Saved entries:
<<<<
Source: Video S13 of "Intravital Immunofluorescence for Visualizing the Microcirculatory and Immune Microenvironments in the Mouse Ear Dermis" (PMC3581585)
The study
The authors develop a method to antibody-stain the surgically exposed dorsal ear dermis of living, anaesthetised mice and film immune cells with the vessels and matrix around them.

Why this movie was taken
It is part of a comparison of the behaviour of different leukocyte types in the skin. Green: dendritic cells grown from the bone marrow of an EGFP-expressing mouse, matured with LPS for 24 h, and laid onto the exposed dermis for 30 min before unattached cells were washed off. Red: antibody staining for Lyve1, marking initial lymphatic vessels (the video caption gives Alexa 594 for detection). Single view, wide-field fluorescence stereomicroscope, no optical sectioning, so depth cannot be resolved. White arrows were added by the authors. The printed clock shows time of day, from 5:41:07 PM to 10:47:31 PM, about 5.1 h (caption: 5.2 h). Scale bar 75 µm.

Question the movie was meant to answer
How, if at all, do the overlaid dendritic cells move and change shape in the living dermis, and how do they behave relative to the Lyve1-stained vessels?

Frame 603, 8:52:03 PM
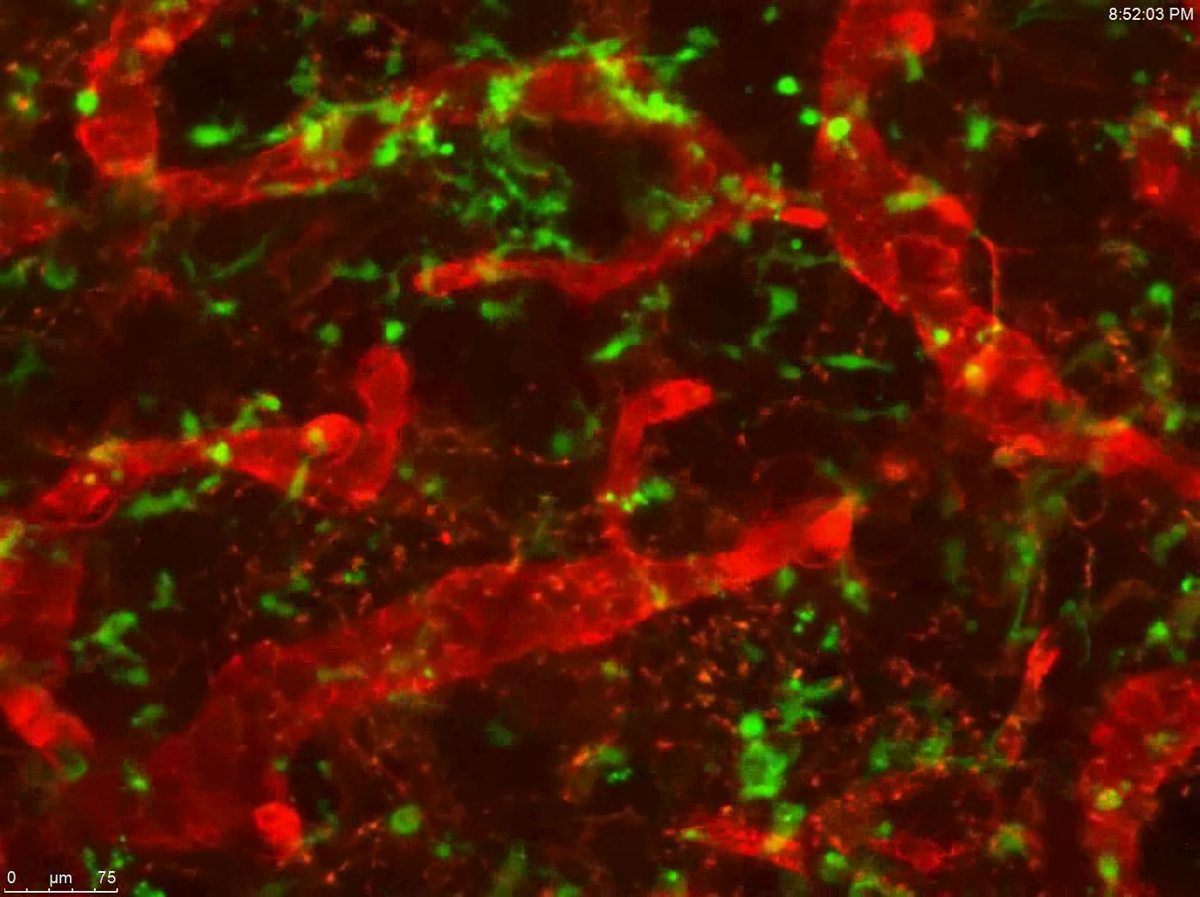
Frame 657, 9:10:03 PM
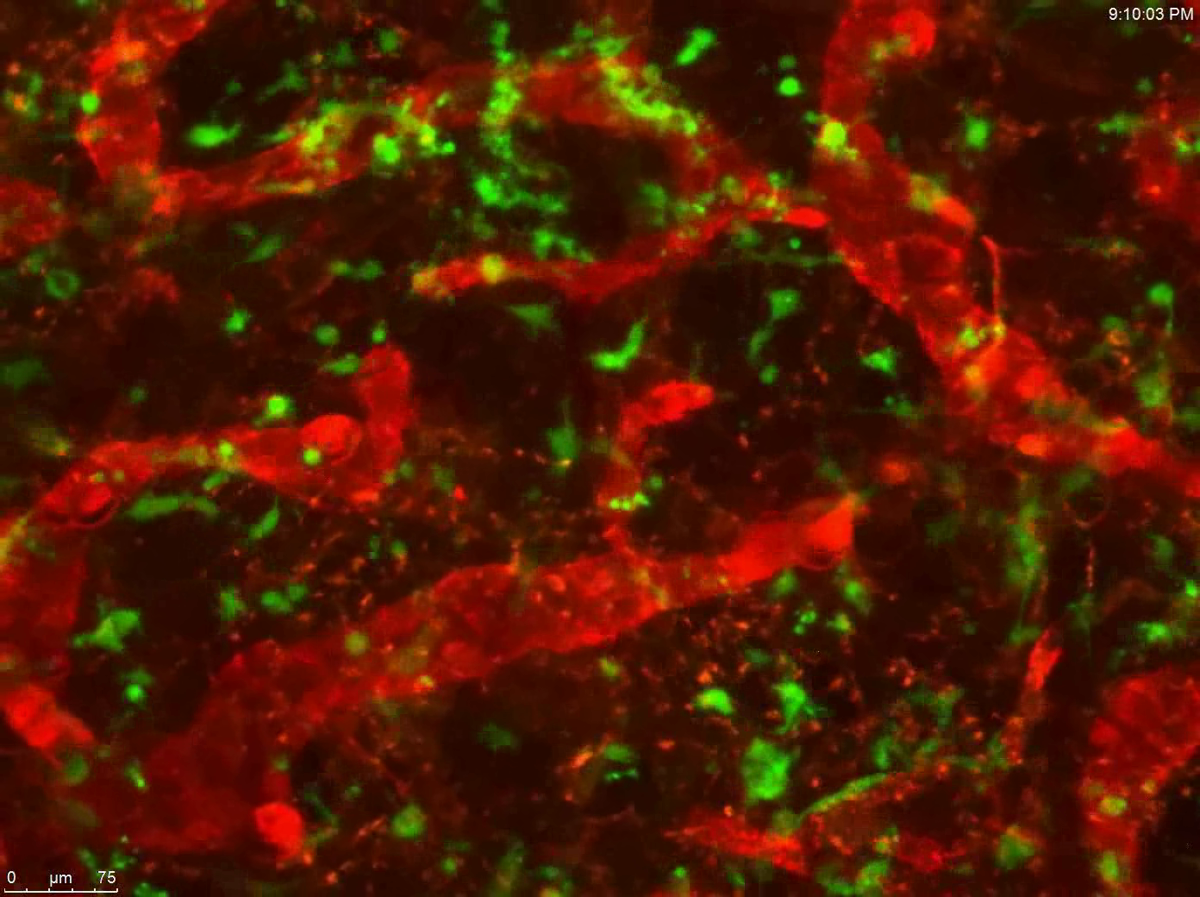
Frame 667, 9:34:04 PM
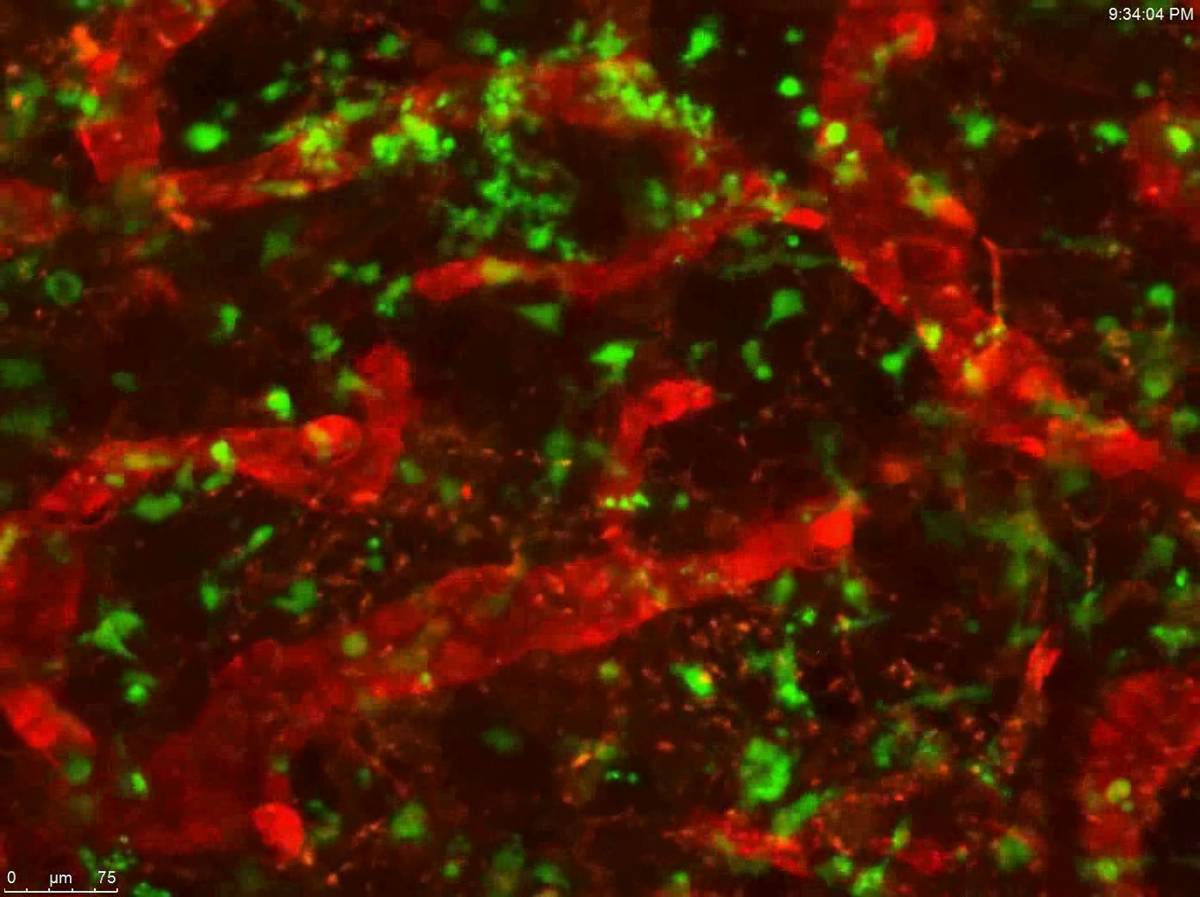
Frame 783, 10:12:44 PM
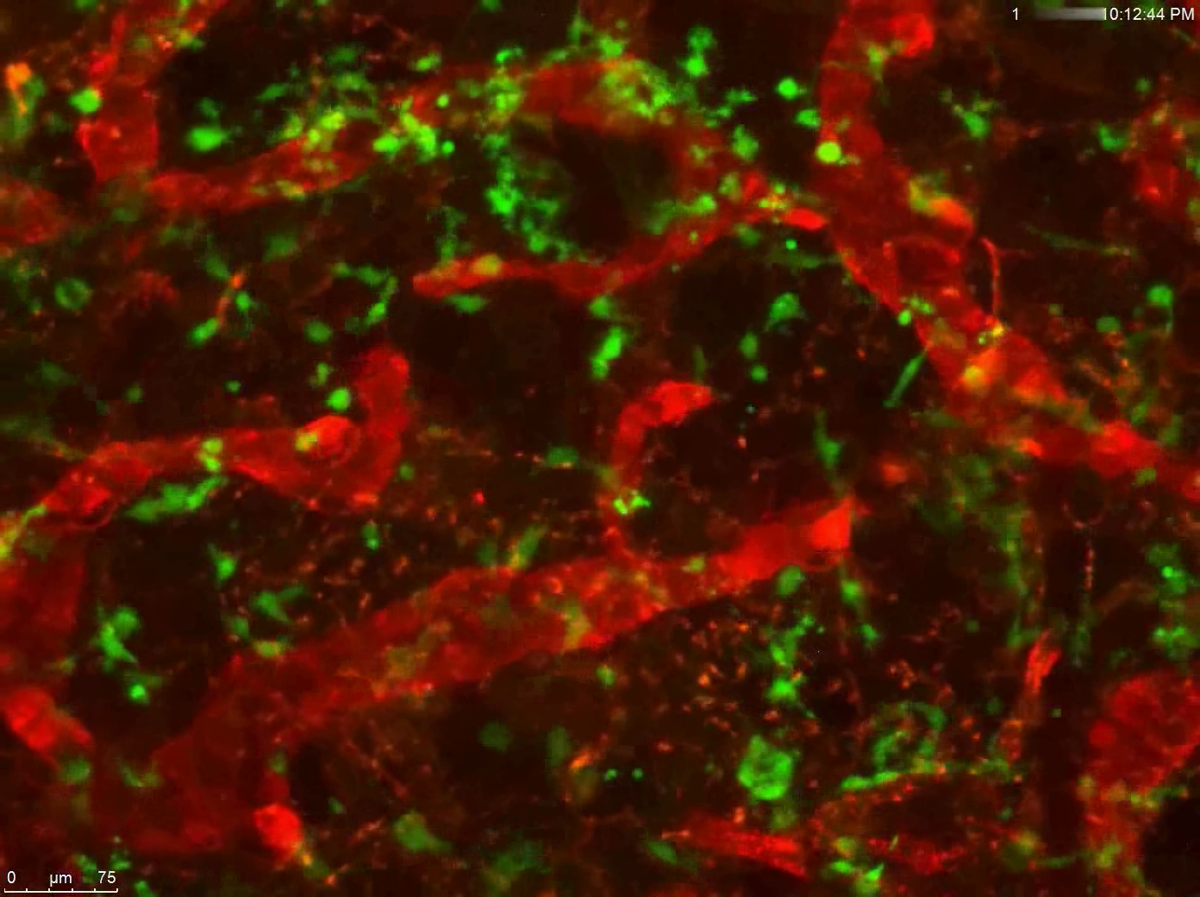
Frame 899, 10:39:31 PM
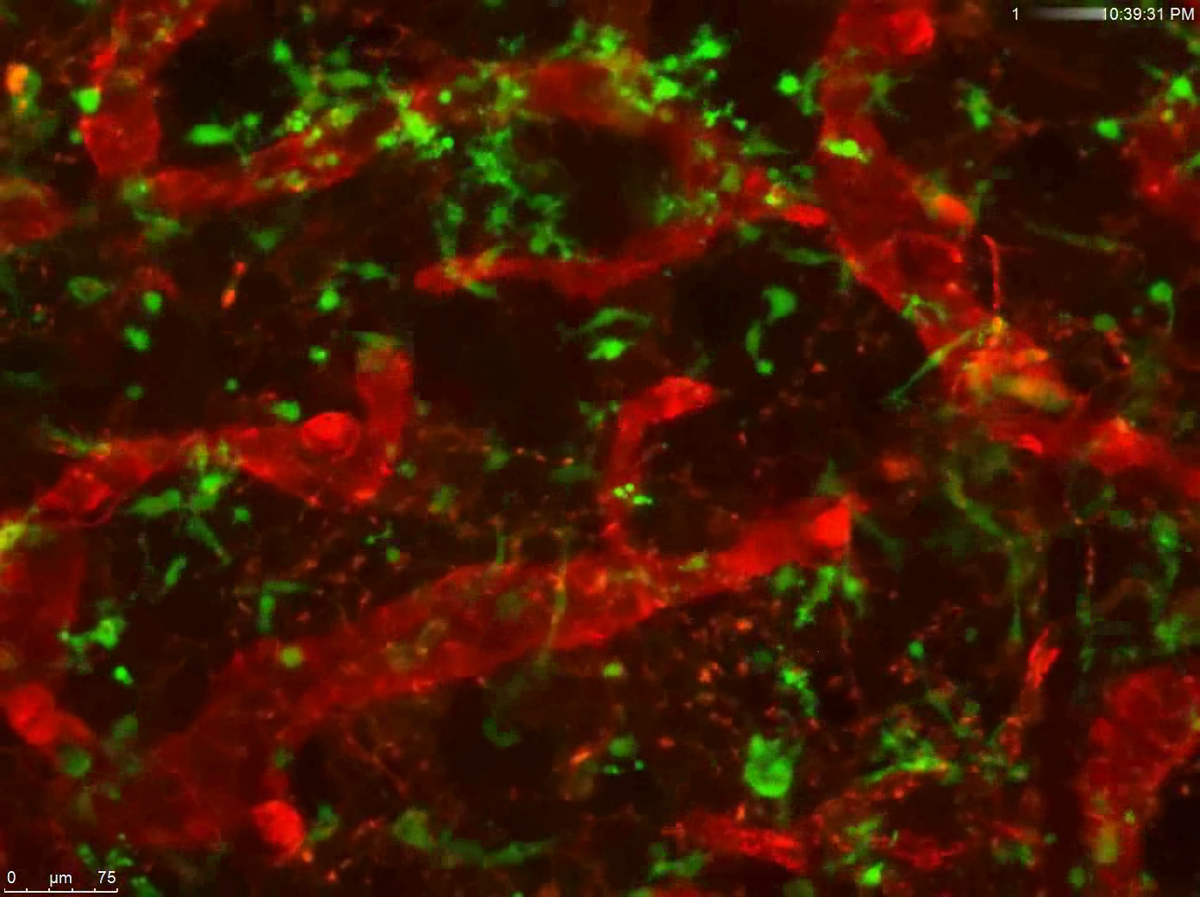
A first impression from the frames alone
The same short route across the lymphatic is used again and again in both directions. Seen: EGFP bodies repeatedly go from the outer margin over the bulge to the far edge and back, ending with a crossing of about 48 µm in just over 3 min. Dimming occurs mainly over the bulge. Inference: a fixed track exists there, such as a fibre, a gap in the basement membrane or a local adhesive patch, or one cell is patrolling. Persistent chemokine-driven entry would not predict repeated reversal.

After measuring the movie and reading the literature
One immune cell keeps revisiting a lymphatic bulge
At one site in one mouse, a single added dendritic cell made six trips in under an hour, three out and three back, between a spot just outside a lymphatic vessel and the middle of that vessel, with similar but less certain trips in the hour before.

The tests that would show a physical track (matrix label, optical sections, a second mouse) cannot be run, and one that could be run went against it. After drift correction, the line the cell follows carries 0 end-to-end trips in frames 253-527, 1 in 529-761 and 6 in 763-923. The repetition is mainly a late event at one site.

What is seen is still striking. A dendritic cell leaves a spot just outside the upper-left margin of the left lymphatic, passes the left flank of the round bulge, turns near mid-vessel and returns. I counted 11 traversals of 30-42 µm between frames 593 and 919. Six, three each way, belong to one body followed without an ambiguous link. The other five lie wholly or partly in a period when neighbours touch or approach it, and one of these falls in a recording gap; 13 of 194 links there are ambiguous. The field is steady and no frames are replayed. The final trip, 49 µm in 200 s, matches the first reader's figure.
>>>>
Produce an exact copy of each line of data, skipping embedded images.

Source: Video S13 of "Intravital Immunofluorescence for Visualizing the Microcirculatory and Immune Microenvironments in the Mouse Ear Dermis" (PMC3581585)
The study
The authors develop a method to antibody-stain the surgically exposed dorsal ear dermis of living, anaesthetised mice and film immune cells with the vessels and matrix around them.

Why this movie was taken
It is part of a comparison of the behaviour of different leukocyte types in the skin. Green: dendritic cells grown from the bone marrow of an EGFP-expressing mouse, matured with LPS for 24 h, and laid onto the exposed dermis for 30 min before unattached cells were washed off. Red: antibody staining for Lyve1, marking initial lymphatic vessels (the video caption gives Alexa 594 for detection). Single view, wide-field fluorescence stereomicroscope, no optical sectioning, so depth cannot be resolved. White arrows were added by the authors. The printed clock shows time of day, from 5:41:07 PM to 10:47:31 PM, about 5.1 h (caption: 5.2 h). Scale bar 75 µm.

Question the movie was meant to answer
How, if at all, do the overlaid dendritic cells move and change shape in the living dermis, and how do they behave relative to the Lyve1-stained vessels?

Frame 603, 8:52:03 PM
Frame 657, 9:10:03 PM
Frame 667, 9:34:04 PM
Frame 783, 10:12:44 PM
Frame 899, 10:39:31 PM
A first impression from the frames alone
The same short route across the lymphatic is used again and again in both directions. Seen: EGFP bodies repeatedly go from the outer margin over the bulge to the far edge and back, ending with a crossing of about 48 µm in just over 3 min. Dimming occurs mainly over the bulge. Inference: a fixed track exists there, such as a fibre, a gap in the basement membrane or a local adhesive patch, or one cell is patrolling. Persistent chemokine-driven entry would not predict repeated reversal.

After measuring the movie and reading the literature
One immune cell keeps revisiting a lymphatic bulge
At one site in one mouse, a single added dendritic cell made six trips in under an hour, three out and three back, between a spot just outside a lymphatic vessel and the middle of that vessel, with similar but less certain trips in the hour before.

The tests that would show a physical track (matrix label, optical sections, a second mouse) cannot be run, and one that could be run went against it. After drift correction, the line the cell follows carries 0 end-to-end trips in frames 253-527, 1 in 529-761 and 6 in 763-923. The repetition is mainly a late event at one site.

What is seen is still striking. A dendritic cell leaves a spot just outside the upper-left margin of the left lymphatic, passes the left flank of the round bulge, turns near mid-vessel and returns. I counted 11 traversals of 30-42 µm between frames 593 and 919. Six, three each way, belong to one body followed without an ambiguous link. The other five lie wholly or partly in a period when neighbours touch or approach it, and one of these falls in a recording gap; 13 of 194 links there are ambiguous. The field is steady and no frames are replayed. The final trip, 49 µm in 200 s, matches the first reader's figure.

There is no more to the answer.